## Your goal
Set down all of the entries below word for word, with the pictures left out.

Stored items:
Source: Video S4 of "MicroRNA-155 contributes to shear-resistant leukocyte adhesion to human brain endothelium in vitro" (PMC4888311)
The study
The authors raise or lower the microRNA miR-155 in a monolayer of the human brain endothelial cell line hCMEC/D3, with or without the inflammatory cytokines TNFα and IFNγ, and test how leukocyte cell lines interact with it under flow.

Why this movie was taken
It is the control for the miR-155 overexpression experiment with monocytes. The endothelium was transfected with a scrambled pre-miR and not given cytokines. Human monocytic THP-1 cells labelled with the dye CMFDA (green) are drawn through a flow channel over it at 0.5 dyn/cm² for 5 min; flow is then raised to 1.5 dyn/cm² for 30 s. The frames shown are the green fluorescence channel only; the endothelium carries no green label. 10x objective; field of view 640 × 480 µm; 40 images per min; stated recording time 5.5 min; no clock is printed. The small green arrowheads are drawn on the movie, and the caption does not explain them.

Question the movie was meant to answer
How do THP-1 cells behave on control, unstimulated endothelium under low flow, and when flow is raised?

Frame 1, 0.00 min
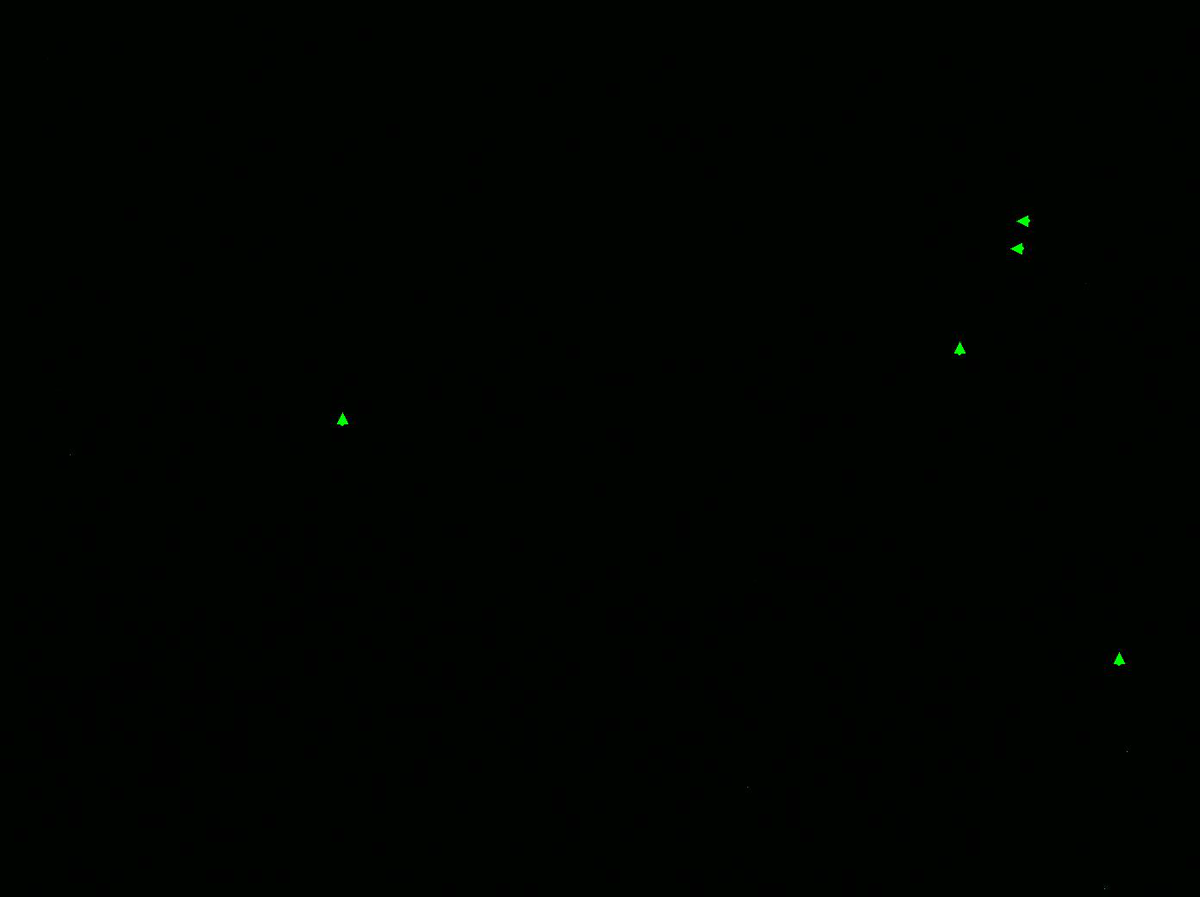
The system is the first step of monocyte entry into the brain: capture of a flowing leukocyte by the vessel wall. The wall is a monolayer of hCMEC/D3 brain endothelium, unlabelled and so unseen here; the leukocytes are THP-1 monocytes, whose trapped CMFDA shows where they are but not whether they are activated. In other work, monocytes tether through selectins and α4β1 integrin, then arrest when α4β1 and LFA-1 bind endothelial VCAM-1 and ICAM-1. Resting human brain endothelial models carry very little VCAM-1 and variable ICAM-1 (PMC10204262), and unstimulated hCMEC/D3 appears to have enough ICAM-1 to hold activated neutrophils (PMC4409718). Cytokines raise these ligands on hCMEC/D3 (PMC3623852) while also inducing miR-155. With a scrambled pre-miR and no cytokine, this monolayer should give the basal level of capture, with the effect of transfection included. Flow at 0.5 dyn/cm² gives slow cells time to form bonds; the step to 1.5 dyn/cm² is meant to test whether those bonds hold.

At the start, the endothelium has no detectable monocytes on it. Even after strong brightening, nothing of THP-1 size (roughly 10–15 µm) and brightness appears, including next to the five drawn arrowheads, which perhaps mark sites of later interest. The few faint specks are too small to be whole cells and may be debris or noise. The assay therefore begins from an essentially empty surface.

## Solution to this exercise
Source: Video S4 of "MicroRNA-155 contributes to shear-resistant leukocyte adhesion to human brain endothelium in vitro" (PMC4888311)
The study
The authors raise or lower the microRNA miR-155 in a monolayer of the human brain endothelial cell line hCMEC/D3, with or without the inflammatory cytokines TNFα and IFNγ, and test how leukocyte cell lines interact with it under flow.

Why this movie was taken
It is the control for the miR-155 overexpression experiment with monocytes. The endothelium was transfected with a scrambled pre-miR and not given cytokines. Human monocytic THP-1 cells labelled with the dye CMFDA (green) are drawn through a flow channel over it at 0.5 dyn/cm² for 5 min; flow is then raised to 1.5 dyn/cm² for 30 s. The frames shown are the green fluorescence channel only; the endothelium carries no green label. 10x objective; field of view 640 × 480 µm; 40 images per min; stated recording time 5.5 min; no clock is printed. The small green arrowheads are drawn on the movie, and the caption does not explain them.

Question the movie was meant to answer
How do THP-1 cells behave on control, unstimulated endothelium under low flow, and when flow is raised?

Frame 1, 0.00 min
The system is the first step of monocyte entry into the brain: capture of a flowing leukocyte by the vessel wall. The wall is a monolayer of hCMEC/D3 brain endothelium, unlabelled and so unseen here; the leukocytes are THP-1 monocytes, whose trapped CMFDA shows where they are but not whether they are activated. In other work, monocytes tether through selectins and α4β1 integrin, then arrest when α4β1 and LFA-1 bind endothelial VCAM-1 and ICAM-1. Resting human brain endothelial models carry very little VCAM-1 and variable ICAM-1 (PMC10204262), and unstimulated hCMEC/D3 appears to have enough ICAM-1 to hold activated neutrophils (PMC4409718). Cytokines raise these ligands on hCMEC/D3 (PMC3623852) while also inducing miR-155. With a scrambled pre-miR and no cytokine, this monolayer should give the basal level of capture, with the effect of transfection included. Flow at 0.5 dyn/cm² gives slow cells time to form bonds; the step to 1.5 dyn/cm² is meant to test whether those bonds hold.

At the start, the endothelium has no detectable monocytes on it. Even after strong brightening, nothing of THP-1 size (roughly 10–15 µm) and brightness appears, including next to the five drawn arrowheads, which perhaps mark sites of later interest. The few faint specks are too small to be whole cells and may be debris or noise. The assay therefore begins from an essentially empty surface.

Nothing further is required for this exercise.